» WORK TO COMPLETE:
Repeat the lines of the data that follow, please, starting at the first and stopping after the one with "Why this movie was taken".
─── LISTED RECORDS
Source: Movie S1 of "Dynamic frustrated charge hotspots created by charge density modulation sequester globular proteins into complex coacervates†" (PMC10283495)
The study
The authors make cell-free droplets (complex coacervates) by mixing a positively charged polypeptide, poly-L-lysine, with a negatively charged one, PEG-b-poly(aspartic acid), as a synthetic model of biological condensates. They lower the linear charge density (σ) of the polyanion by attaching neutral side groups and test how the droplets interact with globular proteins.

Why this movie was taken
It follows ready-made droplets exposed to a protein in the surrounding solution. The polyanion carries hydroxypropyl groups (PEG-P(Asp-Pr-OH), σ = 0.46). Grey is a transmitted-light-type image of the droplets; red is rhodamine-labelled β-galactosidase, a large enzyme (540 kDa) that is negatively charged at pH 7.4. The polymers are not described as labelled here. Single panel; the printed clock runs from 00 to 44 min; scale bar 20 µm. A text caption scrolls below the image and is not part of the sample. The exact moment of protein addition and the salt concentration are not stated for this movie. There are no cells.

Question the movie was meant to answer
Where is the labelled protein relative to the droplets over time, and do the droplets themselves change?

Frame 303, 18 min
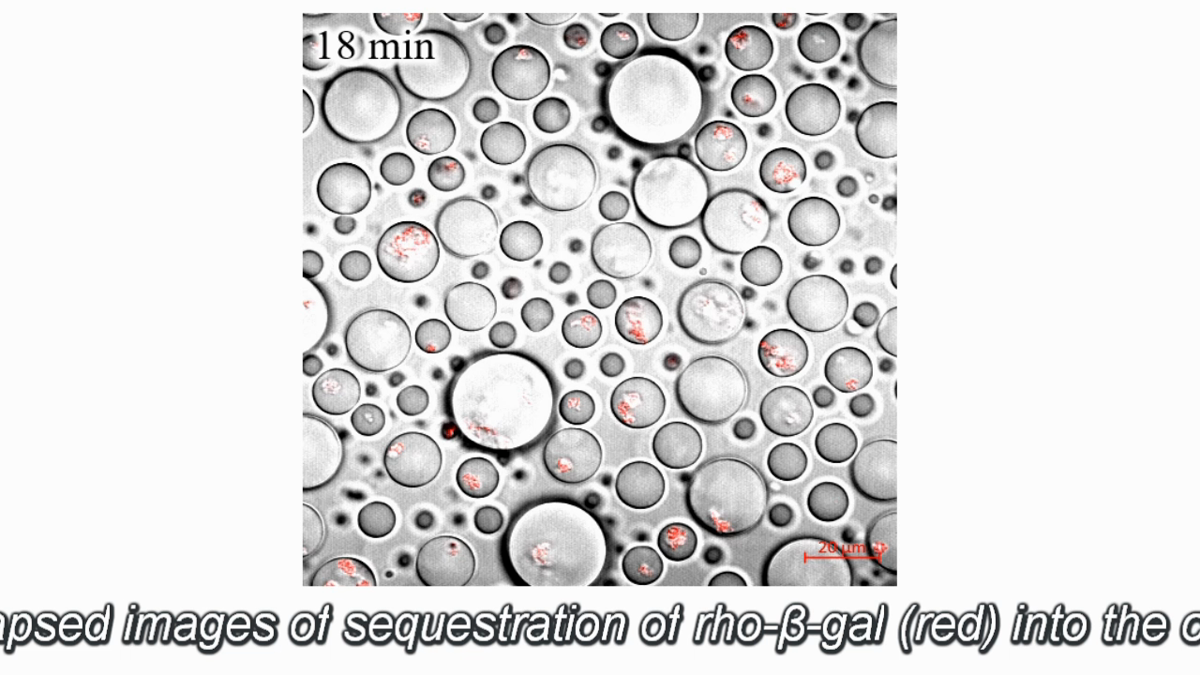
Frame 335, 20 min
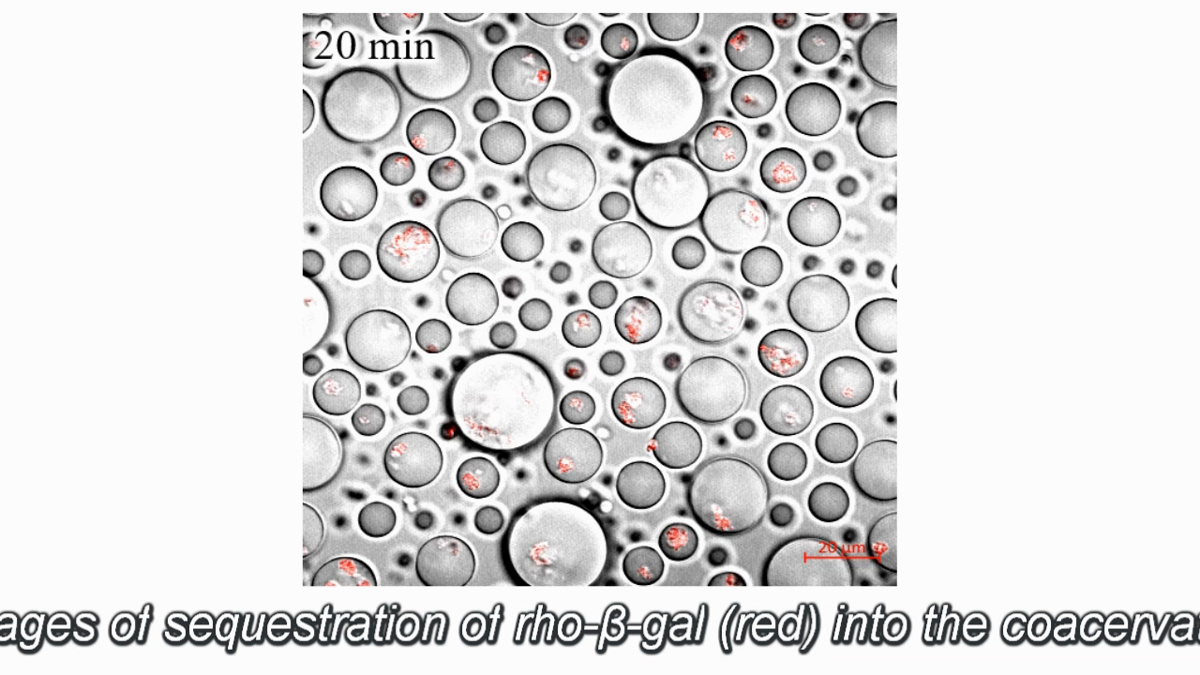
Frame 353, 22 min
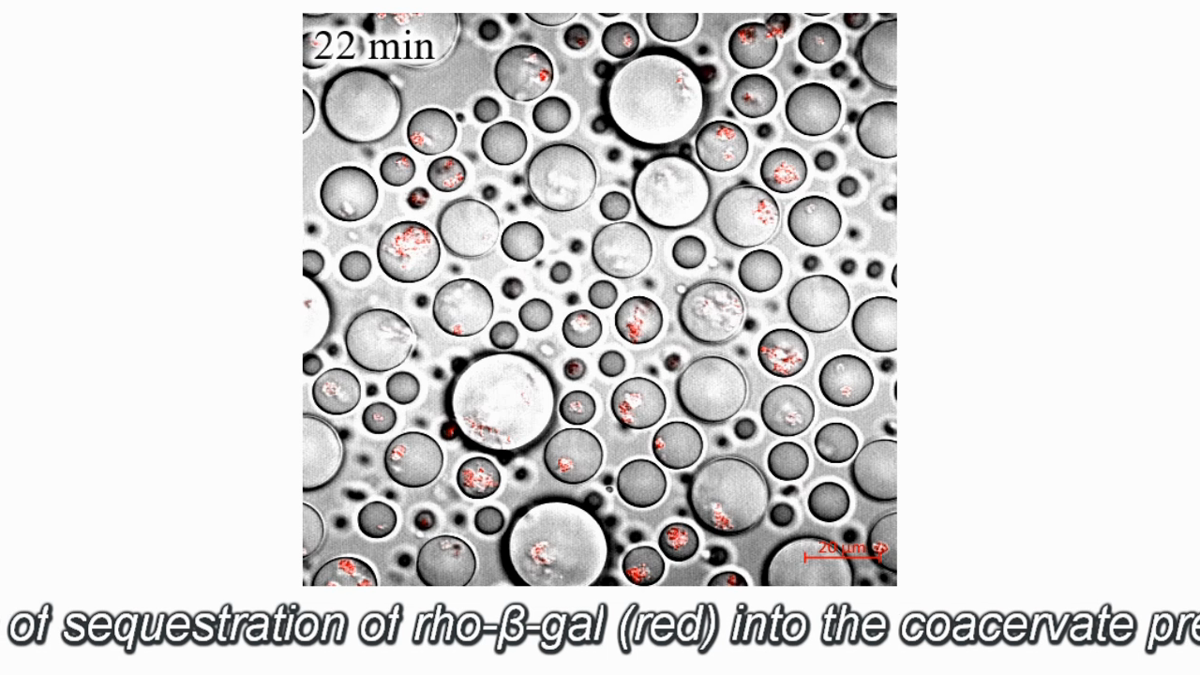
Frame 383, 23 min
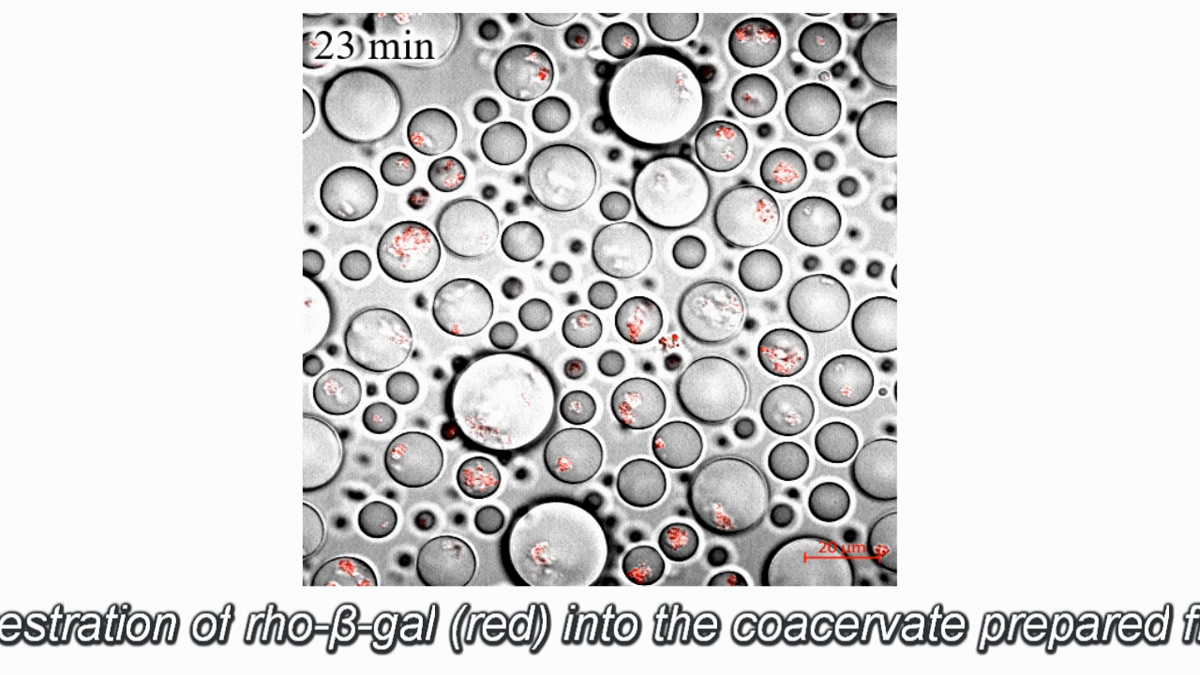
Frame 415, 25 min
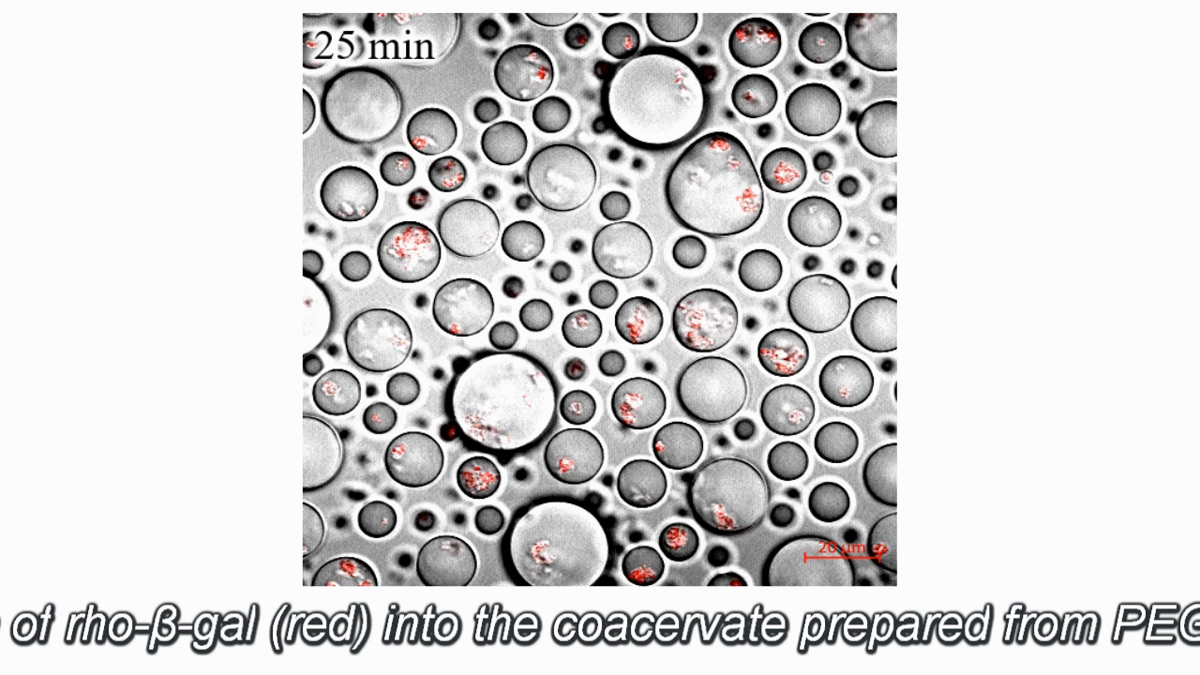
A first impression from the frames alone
Β-Galactosidase clumps may trigger fusion of droplets that had sat side by side unfused. In the frames, several neighbours stayed separate for many minutes and then merged within a step or two of labelled or bright granular material reaching the contact. At lower right, a clump lay at the waist of the pair as it joined at 17 min. Bright material deformed a droplet's edge at 28 min just before fusion at 29 min. A clump spanned the gap from 37 min before fusion by 40 min. At upper left, a labelled dark body lay beneath a long-lived trio at 38-39 min, and all had become one droplet by 40 min. PEG chains and surface charge can plausibly slow coalescence (established knowledge). A clump wetted by both droplets could bridge that barrier and pull them together, as wetted particles do between liquid drops. The enzyme aggregates would then drive coarsening as well as being cargo. This is inference: clumps and fusion both become common over the same period, early fusions needed no visible clump, and label in saturated areas is hidden.

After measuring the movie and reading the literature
An enzyme clump strand precedes one droplet fusion
In one of 16 counted droplet fusions, a strand of labelled enzyme spanned a gap of about 10 µm and the droplet then moved across and fused, but most fusions showed no clump at the contact beforehand and a like-for-like rate test found no reliable effect of clumps.

Synthetic polypeptide droplets take up labelled β-galactosidase as clumps, and over 44 minutes many droplets fuse. The first reader proposed that clumps reaching a contact trigger fusion. The two tests this needs come first. A like-for-like fusion rate does not support it: 1 fusion in 128 pair-minutes with label at the contact against 4 in 1624 without (p=0.32), and by pair 1/26 against 4/149 (p=0.56). Only 5 of 16 fusions could enter that table, so it is weak evidence either way. An enzyme-free control does not exist. I withdraw my earlier odds ratios, which mixed event sets.

The named fusions are real but their timing is mixed. At lower right, clump and neck appear in the same image. At upper left, the labelled body had been present since 18 min and looked unchanged for eight minutes before fusion. The lower-left event stands out: a labelled strand appears at 37 min across about 10 µm, the lower droplet moves up, facing edges become pointed, and the two are one by 40 min. Two tracked bystanders moved 1 px or less per step; a third vanished by 39 min. This is 1 of 16 fusions.

Across the 16, six had label at the contact one image earlier, against 1.9 expected from rotating the test disc around the same droplets (p=0.003). The excess is sensitive: with other thresholds and disc sizes p runs from 0.0004 to 0.17, and for close pairs from 0.002 to 0.69. Ten of 16 fusions had no label at the contact beforehand, and carrying a clump elsewhere made no detectable difference. Clean droplets fused at 9-10 and 31-32 min. Other labelled contacts lasted 8-21 scored minutes unfused, and a labelled body sat beside the largest droplet from 13 to 26 min.

In S3, merging follows red-spot arrival, but contacts were not scored and wetting confounds it; S2 counts were unreliable.

The source paper presents uptake and granules; I found nothing on fusion in the passages, Figs 1 and 2, or supplement pages 29-31. Filament-pulled droplets and protein-glued oil drops are the nearest opened work; eight searches gave no coacervate case.

What is seen is one strand followed by approach and fusion, and a fragile contact excess. Pulling, triggering and any general role in coarsening are untested. Ordinary coalescence is enough for most events. Fast stacks with enzyme-free and inert-bead controls would decide it.

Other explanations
(a) Ordinary coalescence with clumps as bystanders. For: 10/16 fusions without prior contact label, clean fusions at 9-10 and 31-32 min, no rate difference in the matched table. Against: the strand event; rotated-position excess at some settings. About 45% as the whole account.
(b) Flow or settling brings both clumps and moving droplets. For: several fusions across the field at 26-28 min; clumps arrive from solution. Against: two bystanders of the strand event stayed within 1 px per step; a third vanished by 39 min, so local disturbance is not excluded. About 25% as a contributor.
(c) Reverse order: fusion carries clumps to the neck or into focus. For: clump and neck together at 17 min. Against: strand 3 min before one fusion. Likely for some events.
(d) Soluble enzyme changes all droplet surfaces. For: S3 merging follows β-gal arrival. Against: does not predict a strand. Not excluded; needs an enzyme-free control.
(e) Display artefact. Thresholded red hides label over white; it does not make the strand, visible in grey too.

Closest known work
Nearest opened: PMC9454263 (passages): filaments link floating droplets and pull them together by elastocapillary force. Same: strand-driven approach. Differs: amphiphile filaments at an air-water surface. PMC13725418 (opened, passages): pea-protein nanoparticles glue oil drops by binding both interfaces. Same: protein bridging. Differs: adhesion, with a barrier against coalescence. PMC11063173 (opened, passages): DNA coacervate wetting and fusion set by binders; no aggregates. PMC10283495 (source, opened): same movie and granules; nothing found on fusion. Not opened, listing only: PMC11163288 (condensate interfaces coarsen aggregates), PMC8758715 (interfacial clusters stabilise condensates). Left as new: one β-gal clump strand preceding the approach and fusion of two coacervate droplets. Particle bridging in emulsions is established knowledge, no source opened.

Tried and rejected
Withdrawn: odds ratios 7.6 and 5.8, because events and background came from different sets. The matched version is 1/128 against 4/1624, p=0.32, and pair-level 1/26 against 4/149, p=0.56. Fresh against settled clumps: 34 and 94 labelled pair-minutes, too few table fusions to compare. Red gain at fusion: 4/16 events gained 40 px or more against 5% of pair-minutes, but merging and refocusing alter it. Track ends as fusions: many are detection losses. Clump anywhere in the droplet: no difference, p=0.3. S2 counts: contrast changes. S1 counts as a coarsening curve: large deformed droplets missed.
──────
» WRITTEN RESPONSE:
Source: Movie S1 of "Dynamic frustrated charge hotspots created by charge density modulation sequester globular proteins into complex coacervates†" (PMC10283495)
The study
The authors make cell-free droplets (complex coacervates) by mixing a positively charged polypeptide, poly-L-lysine, with a negatively charged one, PEG-b-poly(aspartic acid), as a synthetic model of biological condensates. They lower the linear charge density (σ) of the polyanion by attaching neutral side groups and test how the droplets interact with globular proteins.

Why this movie was taken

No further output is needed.